Ya, ada suatu masa saat Papa benar-benar nyata, hadir dalam konteks kehidupanku, membagi waktu demi menghaturkan beragam stori, nasihat, dan memastikan bahwa aku bertransformasi dari adolesens fluktuatif menjadi sosok wanita kualitatif.
Namun, bodoh sekali untuk berpikir bahwa aku memang memenuhi kriteria, karena jika iya, dari awal Papa pasti melibatkanku juga dalam bisnis keluarga, bukan hanya kakak kandungku.

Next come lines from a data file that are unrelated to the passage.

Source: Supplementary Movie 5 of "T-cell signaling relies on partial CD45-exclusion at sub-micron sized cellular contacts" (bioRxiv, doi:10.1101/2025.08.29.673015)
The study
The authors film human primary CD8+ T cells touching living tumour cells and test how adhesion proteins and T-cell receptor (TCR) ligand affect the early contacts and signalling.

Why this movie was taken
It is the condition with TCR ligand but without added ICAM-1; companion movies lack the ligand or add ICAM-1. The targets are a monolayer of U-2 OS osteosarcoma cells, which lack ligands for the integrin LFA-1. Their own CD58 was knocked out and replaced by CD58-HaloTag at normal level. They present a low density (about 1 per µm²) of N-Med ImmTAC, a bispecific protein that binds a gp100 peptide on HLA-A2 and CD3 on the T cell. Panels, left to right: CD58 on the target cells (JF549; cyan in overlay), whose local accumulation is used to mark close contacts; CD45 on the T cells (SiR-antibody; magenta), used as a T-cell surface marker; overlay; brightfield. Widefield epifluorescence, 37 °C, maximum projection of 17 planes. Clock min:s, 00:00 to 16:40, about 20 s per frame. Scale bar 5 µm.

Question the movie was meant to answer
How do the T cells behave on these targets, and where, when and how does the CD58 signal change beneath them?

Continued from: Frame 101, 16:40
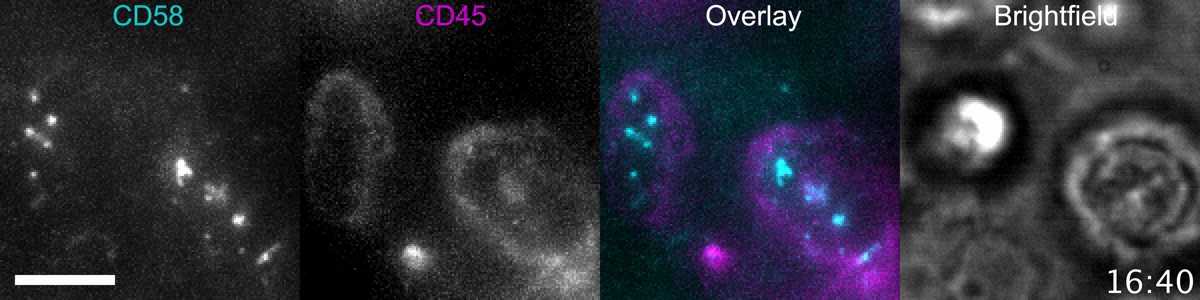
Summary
The T cell adheres to the tumour cell through CD2, which traps mobile CD58 wherever the two membranes come close, so bright CD58 marks close contacts. Sparse ImmTAC can engage TCRs there, but LFA-1 has no ligand to strengthen adhesion.

From 00:00 to 03:20 the cell searches: its CD45-bearing surface spreads and retracts. Its best early contacts hold for about 60–80 s, then nearly all are lost by 02:40. From 03:40 to 06:40 one central accumulation persists and roughly doubles its CD58, but it splits or is replaced by 07:20. After about 09:20 one favoured site within the cell's footprint keeps CD58 to the end, ending only about 1 µm from where it began, while it weakens, fragments and re-forms (10:00, 11:20–13:40, 16:00–16:40). The body shifts, rounds and protrudes around it, probably through actin protrusion and cortical contraction. By 16:40 a row of contacts about 6 µm long remains. A neighbouring T cell also holds several contacts.

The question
On these targets the T cells stay restless, alternating spreading with rounding. CD58 accumulates in compact spots about 1 µm or less across, and in granular clusters and chains, from the first frame. Contact does not build up steadily: total accumulated CD58 falls about eightfold from 00:20 to 02:40, recovers by 05:40, drops by about two-thirds by 10:00 and recovers again by 13:40. The number of spots also swings, from about three to ten. What lengthens is persistence at one site, from about a minute to three minutes (03:40–06:40), then seven (from 09:20). Spots brighten, split and apparently merge within 20 s, without forming a stable, continuous interface.

The movie answers clearly where and when CD58 changes, but only partly how: capture, transport and detachment look alike at this sampling. It does not show TCR signalling, and CD45 has no consistent local dip at bright CD58 spots in projection. Single-cell companions give hints only. With ICAM-1 added at the same ligand density, the T cell holds about 12–27 separate spots after the first two minutes, so separate contacts are not peculiar to targets lacking ICAM-1. Without ligand or ICAM-1, contacts still form as dim, granular clusters, so CD58 accumulation alone does not report ligand recognition.

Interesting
First, the favoured site outlasts its individual contacts from about 09:20. It could be a target hotspot, such as membrane topography or clustered ligand, or a stable T-cell actin structure. I am fairly confident of the site's persistence, not its cause. Labelled ImmTAC, an actin reporter and CD58 photobleaching would separate site renewal from retained molecules.

Second, outlying contacts often fade or hold position without visibly streaming inward (10:20, 15:40). I would not blame this on missing LFA-1 engagement alone: with ICAM-1 and sparse ligand, contacts draw closer but stay separate, whereas with ICAM-1 and a denser ligand they fuse into one central mass by 03:40. Ligand density may therefore control merging. My confidence is moderate, because each companion shows few cells. Tracking CD58 every second across ligand densities, with and without ICAM-1, would test it.

Third, a central CD45 patch overlaps a granular CD58 cluster but not the brightest focus (15:40, 16:40). It could be internalised CD45, a fold or incomplete exclusion. My confidence in any one is low. Lattice light-sheet imaging, with surface CD45 quenched or acid-stripped, would distinguish them.

Berdiri payah di depan pintu Pak Namjun dengan restan air mata, kaki nyaris bertekuk, kedua tangan mengepal gemetar di sisi tubuh, iris memandang nanar kayu mahoni seolah kerlingan tajam mampu memancarkan sinar artifisial bengis, butuh segalanya dalam diriku untuk tidak mendobrak dan bersimpuh di hadapan dosen tersebut, mengingat reaksi agitatif Papa yang dapat meneror kewarasan jikalau mendengar kabar inferior ini.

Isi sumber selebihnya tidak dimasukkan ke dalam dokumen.